(Collected data)
[Start of Attachment]

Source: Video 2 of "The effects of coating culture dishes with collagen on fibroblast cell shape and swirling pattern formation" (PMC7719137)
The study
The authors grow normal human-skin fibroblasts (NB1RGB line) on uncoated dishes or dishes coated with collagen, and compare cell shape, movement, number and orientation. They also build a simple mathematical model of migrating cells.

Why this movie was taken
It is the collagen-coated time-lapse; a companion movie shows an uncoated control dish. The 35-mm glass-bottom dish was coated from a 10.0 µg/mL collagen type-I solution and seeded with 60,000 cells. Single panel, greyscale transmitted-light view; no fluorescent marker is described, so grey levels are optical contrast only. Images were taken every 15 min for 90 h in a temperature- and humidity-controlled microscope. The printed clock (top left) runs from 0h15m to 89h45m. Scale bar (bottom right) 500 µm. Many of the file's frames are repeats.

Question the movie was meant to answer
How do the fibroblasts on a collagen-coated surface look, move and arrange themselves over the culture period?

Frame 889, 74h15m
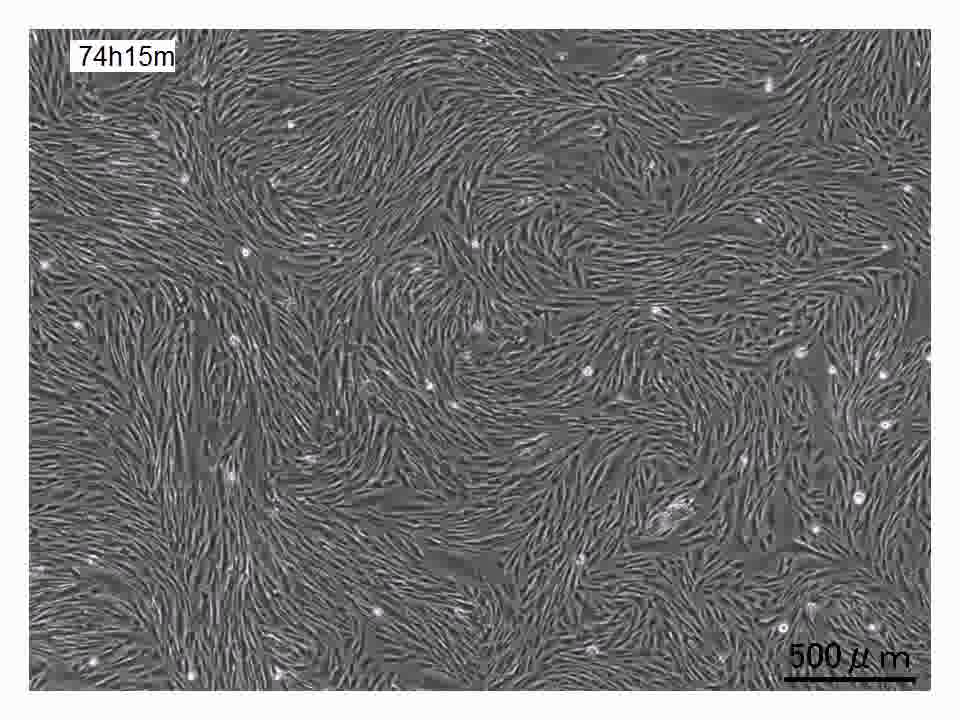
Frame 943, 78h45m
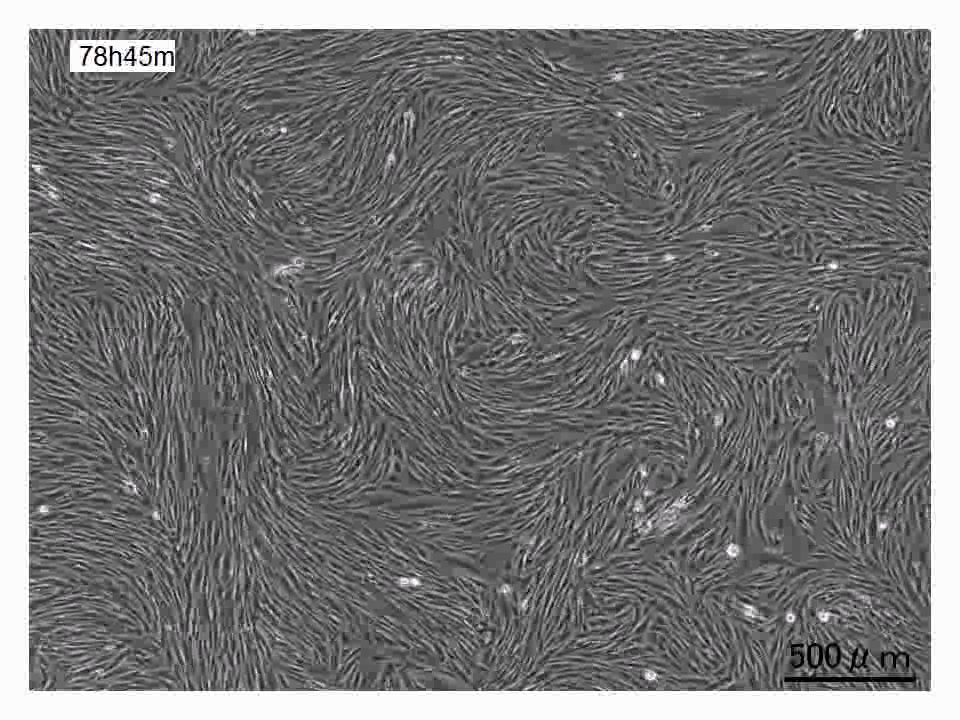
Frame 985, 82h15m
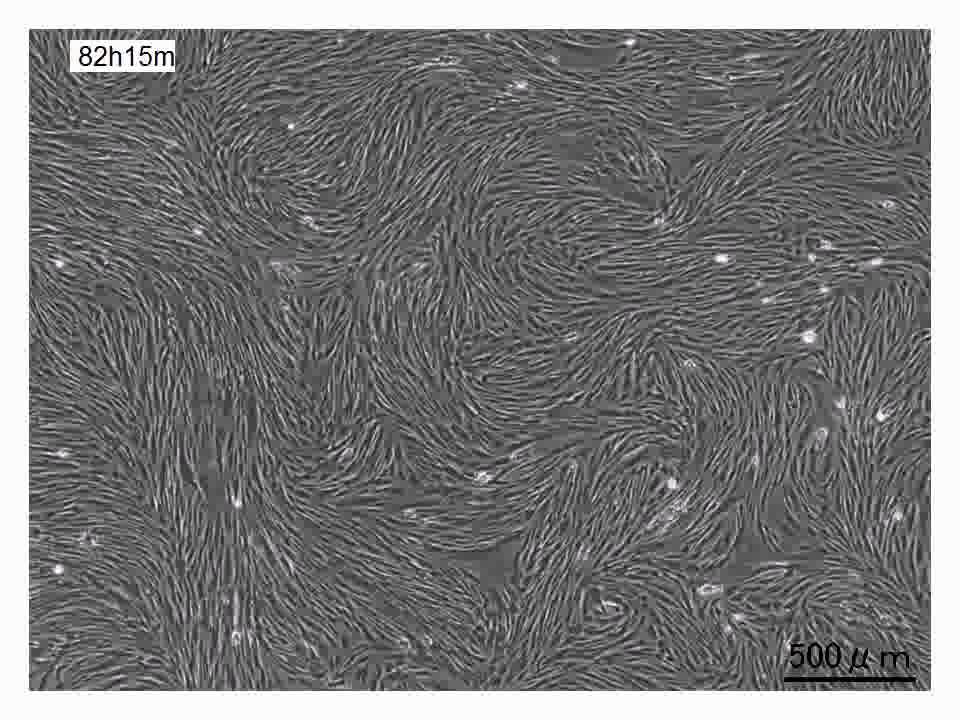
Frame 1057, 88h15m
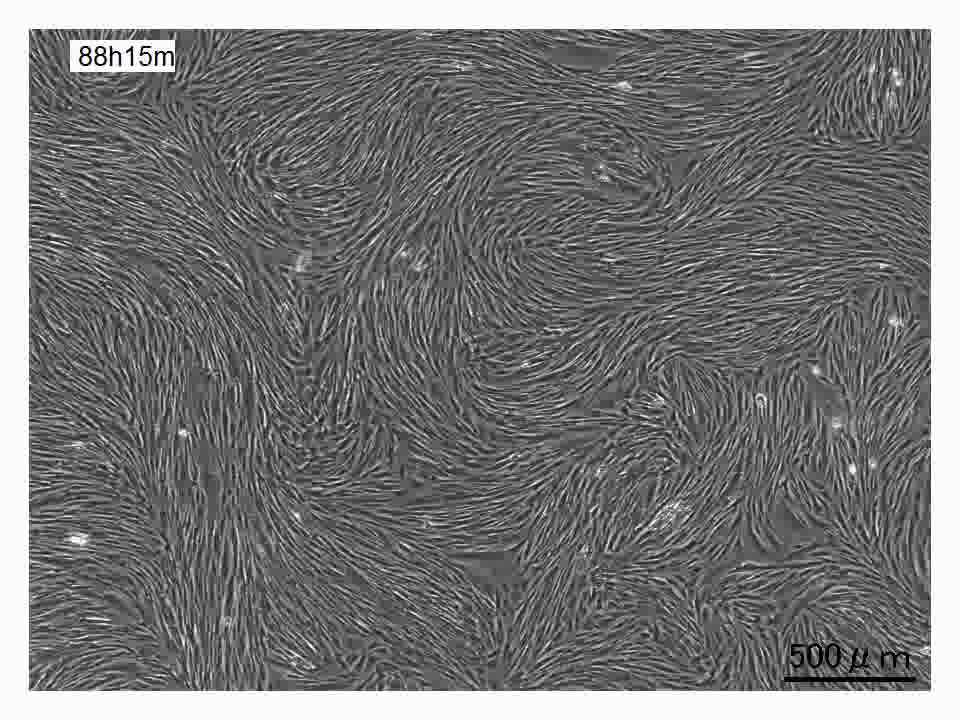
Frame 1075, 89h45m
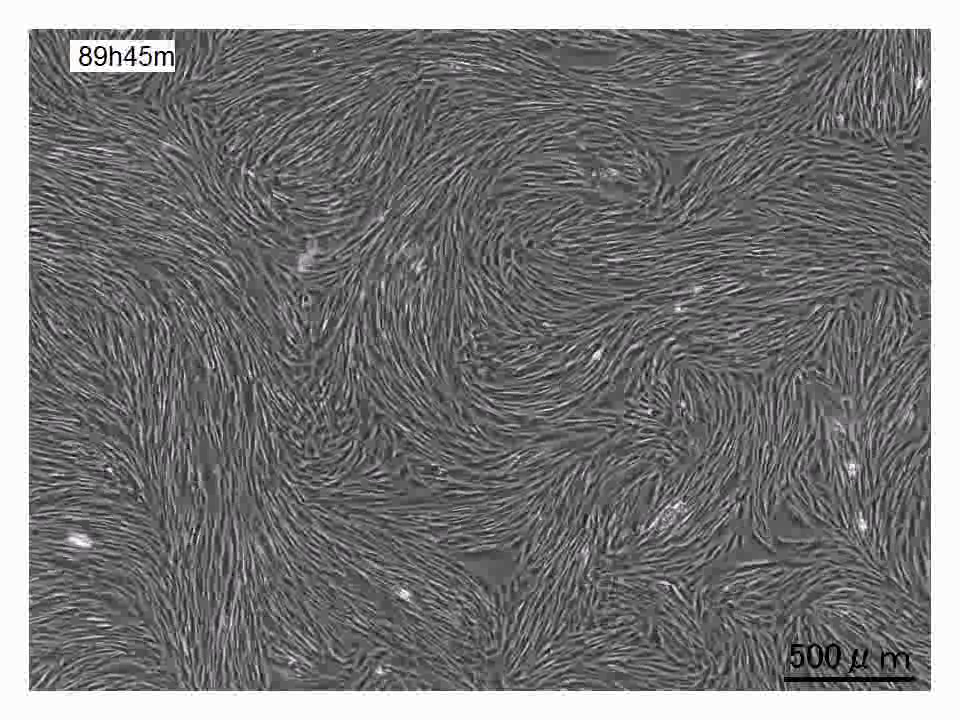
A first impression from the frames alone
A textured clump appears beside a long-lived orientation junction and stays there to the end. Seen: a hazy, textured clump is present beside the star-like junction at 77h00m but not evident at 74h15m. It recurs in every later sheet to 89h45m, moving only by about a cell length, while most round bodies change place within an hour. Known: in other elongated-cell cultures, orientation defects can gather cells or start a second layer. Inference: cells may be piling up, multilayering or being extruded where directions cannot be reconciled. A settled piece of floating debris is the main alternative. The notes do not mention this clump.

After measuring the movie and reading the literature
Drifting debris settles beside a fibroblast alignment defect
The one hazy clump seen beside the place where streams of skin fibroblasts meet appeared whole within a single 15-minute step, so it was most likely a drifting scrap that settled there and not a pile built up by the cells.

When spindle-shaped fibroblasts fill a dish they align in streams, and where streams meet there are points at which no single direction fits. In some cultures such defects gather cells or start a second layer. The first reader saw a hazy clump beside one such point and asked whether cells were piling up.

What cannot be tested comes first. There is one clump in one movie, without depth or death stain, and object identity between 15-minute images cannot be proved.

The clump is real. Its site is at background until 75h30m and at full strength at 75h45m. It is brighter than every earlier time point in 51 of the 57 that follow, and faint but visible in the four viewed of the other six. The neighbouring three-armed (-1/2) defect was already there, about 60 µm from the landing spot.

The manner of arrival argues against local piling up. There is no ramp. A similar hazy scrap is about 1 mm away from the next one at 75h15m, and at 75h30m one lies about 340 µm above the junction; each is gone one time point later. Only six such one-time-point objects were detected in 69 time points, and two are in exactly the two time points before arrival. I infer one object carried by the medium: the last step would be about 1,340 µm/h, against 8.5 µm/h for crowded cells (Fig. 2a). At 84 h the clump turns upright in a single step, as a loosely held scrap might, though replacement by another scrap is possible. Other mobile scraps cross the field at 54-59.5 h.

Evidence against: rounded bodies lingered near this junction at 69-72 h and about 75-76 h, so local cells may contribute or hold the scrap. My detector of lasting brightening was not specific (198 events here, 212 in the control), so landings at defects could not be counted. Whether the defect held the scrap is therefore untested; 5% of random points lie as near a defect at landing, up to 21% later.

Published accumulation and bilayering occur at positive defects, with depletion usual at negative ones. By eye, 0 of 1 control movies shows a comparable landing. The paper's text searched and Figs 1-4 do not mention or show it; Fig. S3 could not be opened. Verdict: real clump, most likely settled debris or a loose cell raft, of little biological interest.

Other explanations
1. Local piling up, second layer or extrusion: about 4%. For: about 60 µm from a defect; rounded bodies lingered nearby before. Against: no ramp, whole in one step; defect is -1/2, whereas accumulation is reported at positive defects. 2. The defect traps or holds passing scraps (could add to the main explanation): about 8%. For: held 14 h; thin areas nearby. Against: n=1; 5% of random points are as near a defect at landing and 6-21% later; the site was chosen because it was a junction; persistent clumps also occur away from mapped defects, at (78,540) in aligned cells, and at (680,510) from frame 1. The number of landings at and away from defects could not be counted. 3. Replacement: the clump after 84 h is a second object, because it turns and shifts about 61 µm in one step; about 10%, and it would still be debris. 4. Codec artefact or lens dirt: about 1%; it arrives, persists in dozens of distinct frames and moves.

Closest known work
PMC10019763 (opened, passages): C2C12 myoblasts accumulate at stationary +1/2 defects and form crossed bilayers; it also cites Elsdale's fibroblast multilayering. Same: aligned elongated cells and a long-lived defect. Differs: gradual local convergence at +1/2; here an object arrives whole at a -1/2. PMC10372565 (opened, passages): fibroblasts denser at induced +1 and sparser at -1 defects; reviews congregation at positive and dispersal at negative defects, not universal. Differs: integer, ridge-induced defects, no drifting objects. PMC10112887 (not opened, title and opening only): model linking extrusion to defects. Nothing is left as new: floating debris settling in culture is ordinary established knowledge, although no paper on that exact event was found.

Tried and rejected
Bright-texture peak finder: mixed with round dividing cells. Persistent-brightening detector: 198 in the main movie and 212 in the control, so not specific enough to count landings or compare with defects. Its strongest main event (16.6, frame 1015) is this clump's later shift, not a new site, and another event lies near the same junction at frame 829 (10.4); viewed, this was a bright elongated body becoming round bodies, different from the hazy clump. The first attempt at this test gave no output. The one-time-point detector found 6 in main and 3 in control, so transient scraps are not special to collagen. Search before 75h15m gave no secure identity.

[End of Attachment]

◆ **YOUR GOAL**
Scan the data for the word "dishes" and copy every line where it shows up.

◆ **RESPONSE TO THIS TASK**
Source: Video 2 of "The effects of coating culture dishes with collagen on fibroblast cell shape and swirling pattern formation" (PMC7719137)
The authors grow normal human-skin fibroblasts (NB1RGB line) on uncoated dishes or dishes coated with collagen, and compare cell shape, movement, number and orientation. They also build a simple mathematical model of migrating cells.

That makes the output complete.